The Terrible Privacy of Maxwell Sim
- First edition
- Author: Jonathan Coe
- Cover artist: gray318
- Language: English
- Publisher: Penguin Books
- Publication date: 2010
- Publication place: United Kingdom
- Published in English: 27 May 2010
- Media type: Print (hardcover)
- Pages: 339
- ISBN: 978-0-670-91738-9
- Preceded by: The Rain Before It Falls

= The Terrible Privacy of Maxwell Sim =

2010 novel by Jonathan Coe

The Terrible Privacy of Maxwell Sim is the ninth novel by British author Jonathan Coe, first published in the UK on 27 May 2010. It has a picaresque plot, told by the title character in the first person as he journeys first from Australia to his home in Watford, England and then on a promotional race for a toothbrush manufacturer to a remote chemist in the Shetland Islands. The story includes narratives written by other characters that greatly impact on Maxwell Sim, who is also preoccupied and influenced by the life and death of yachtsman Donald Crowhurst.

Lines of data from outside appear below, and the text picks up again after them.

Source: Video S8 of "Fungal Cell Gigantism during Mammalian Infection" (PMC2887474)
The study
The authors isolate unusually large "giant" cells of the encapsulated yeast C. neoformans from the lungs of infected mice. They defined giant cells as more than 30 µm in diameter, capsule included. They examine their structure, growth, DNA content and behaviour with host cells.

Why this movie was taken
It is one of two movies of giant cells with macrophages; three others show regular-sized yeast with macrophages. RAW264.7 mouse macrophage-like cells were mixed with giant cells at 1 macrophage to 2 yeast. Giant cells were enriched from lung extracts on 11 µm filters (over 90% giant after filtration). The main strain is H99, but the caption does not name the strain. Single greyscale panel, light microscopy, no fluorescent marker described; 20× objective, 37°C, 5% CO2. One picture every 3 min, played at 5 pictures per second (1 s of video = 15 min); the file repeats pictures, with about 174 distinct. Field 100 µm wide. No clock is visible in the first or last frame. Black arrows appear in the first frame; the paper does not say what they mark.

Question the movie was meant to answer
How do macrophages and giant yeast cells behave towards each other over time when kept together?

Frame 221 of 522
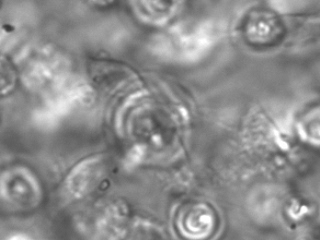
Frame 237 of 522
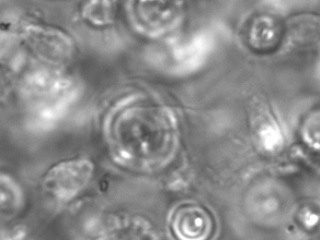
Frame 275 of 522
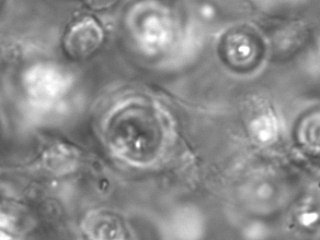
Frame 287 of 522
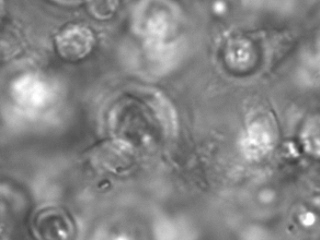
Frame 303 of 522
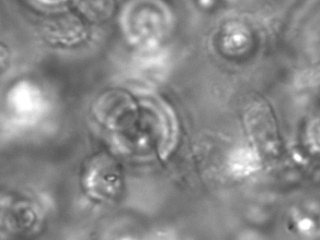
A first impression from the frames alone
One smaller yeast travels tens of micrometres in one direction, then stays put, while neighbours barely move. Seen on the sheets: this yeast moves roughly 50 µm toward the field's left side between about frames 237 and 303. The fastest part is about frames 268-283, at roughly 1.5 µm/min. It then stays near the lower-left corner for most of the remaining movie. The giant yeast ends near its starting position over the same interval, and a defocused yeast at the lower right hardly moves. My notes called this drift of a loose yeast, but uniform flow does not fit the stationary neighbours. Inference: a macrophage crawling under or around the yeast may have carried it. Granular macrophage-like material lies beside its path near frames 237-275, and the speed is plausible for a crawling macrophage. Macrophages might then be unable to move the giant far, yet able to transport a smaller yeast without obvious uptake. Caveats: the yeast blurs near frame 275, so its identity across that gap is inferred, and local flow or a different height above the substrate could contribute.

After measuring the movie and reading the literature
Macrophage may tow a yeast it cannot swallow
One small yeast travels about 50 µm across the dish behind a crawling macrophage that seems to be joined to its edge, while specks on the dish stay still; in a second movie one giant yeast and one neighbour travel as far together, which suggests, without proving, that macrophages can haul yeasts they do not engulf.

In this movie macrophages crawl among giant and smaller Cryptococcus yeasts. The first reader saw one smaller yeast cross the field and guessed that a macrophage carried it. No yeast-only liquid control, membrane label or depth exists, so the cause cannot be settled here.

The journey, of one yeast, is real. Ring fitting puts it at x = 192 px at frame 236 and 33 px at frame 314, about 50 µm in 78 min. Between frames 260 and 284 it covers 34 µm, about 1.4 µm/min. It blurs and is clipped by the lower edge on the way, but has the same size and pattern afterwards. Specks, a bead and a defocused yeast hardly move during the fast phase, so the stage did not shift. But the neighbours are not all still: the top-right yeast moves about 7 µm, the giant rocks and returns, and several yeasts share a slower leftward shift before frame 236.

The likely cause lies beside the yeast. A process touches its left rim by about frames 203-218, and a granular cell then lies to its left. From 236 to 260 yeast and granules move left together, 15-17.5 µm apart, in one track. A thin filament then extends leftward, the granular material moves off and the yeast follows. This looks like towing from in front. Against it, other tracks of the granular cell disagreed and all failed after frame 260, so the fastest part rests on looking. Flow at another height remains possible.

S9 gives one joint event. A giant-looking yeast moves from x = 215 to 81 px, about 51 µm by the scale bar over about 66 min if pictures are 3 min apart, and a second walled yeast about 54 µm, with a cell visible between them for part of the way. Tracking matches were weak at one step (0.28 and 0.53), and I did not measure the capsule, so the 30 µm definition is unchecked. Three other yeasts shift up to about 8 µm net. This speaks against the finding's idea that giants cannot be moved far.

The paper reports adhesion without phagocytosis and says macrophages 'could not cope'; I found no mention of transport. Dictyostelium cells are known to drag 20-40 µm particles, so this is a new case of a known kind at most. A yeast-only liquid control, membrane label and z-imaging would settle it; an actin inhibitor should stop the movement if macrophages drive it.

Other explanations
1. Local liquid flow or convection carrying a loose yeast, about 0.2. For: shared leftward shift at about frames 200-236; the top-right yeast also moves 7 µm during 260-281; no yeast-only control. Against: in the fast phase the giant, defocused yeast and bead have near-zero net movement. A loose yeast at another height could feel a different flow.
2. Carried from beneath, or pushed, by a macrophage, about 0.15 (inside the 0.7). For: focus changes at 263-281 show a height change. Against: visible granular material is ahead, not behind.
3. Two different yeasts joined across the blur, about 0.08. For: 8.8 µm step at 278-281 with abrupt refocus. Against: same radius and pattern, nothing left behind.
4. Stage drift or splice, below 0.02. Against: fixed specks, regular picture timing.
5. Yeast already inside a macrophage, about 0.07 (it would still be macrophage-driven, but not towing). Against: no cell outline seen around it; not excludable without z.

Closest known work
PMC6364505 (opened, passages), the nearest: Dictyostelium cells pick up and drag inert particles, 20 µm beads at about 4 µm/min and an agar particle of about 40 µm; 24 of 44 cell-bead encounters led to carriage; beads without cell contact stay still. Same: adherent crawling cells drag attached objects larger than themselves. Differs: cell type, inert cargo. It notes that leukocytes share amoeboid movement. Left as new: possibly the macrophage-Cryptococcus pairing only.
PMC6746390 (opened, passages): tethered contact while conidia pass from neutrophil to macrophage; phagocyte-to-phagocyte transfer.
PMC1976318 (opened; search returned one passage): Cryptococcus transfer between macrophages; intracellular yeasts.
PMC3305454 (opened, passages): Candida attached to macrophages with delayed engulfment; no towing in the passages returned.
PMC3791455 (abstract only): macrophage filopodia hold and lift E. coli; small cargo, then engulfed.
PMC2887476 (abstract only): enlarged cryptococci are phagocytosed less; the part of the abstract shown does not mention transport.

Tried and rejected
Stage drift and splicing: rejected from static specks and regular timing. Template tracking of the granular cell through 281: failed; starts disagreed and stuck near x = 90-105. Wide-search tracking of the top-right yeast slipped; replaced by direct matching. Long-range tracking of the giant slid off the visible cell, not used. Texture kymograph: could not separate macrophage from yeast after 260. S1 as no-macrophage control: rejected, agar. Corrected from my first draft: three other yeasts in S9 move up to about 8 µm net, not 10 px or less; and S9 speaks against, rather than refutes, the claim about giants.

The book examines identity and isolation, exploring the paradox of loneliness experienced at a time when technology makes connections with other humans easier than ever. Coe has said of his novel that Crowhurst's “story is retold as a parable of loneliness, exploring how post-1968 advances in technology might only have increased our sense of isolation.”

In The Independents Robert Epstein commented "it takes real panache to write with such flowing comedic ease; his pacing throughout is superb and delivers realistic dialogue and, hence, believable characters". Writing in The Observer the critic Jeremy Paxman wrote that Coe had "noticed something interesting about modern Britain, and fashioned an engaging parable from it".

The Very Private Life of Mister Sim, a French film based on the novel, directed by Michel Leclerc and produced by Delante Films and Karé Productions, was released on 16 December 2015.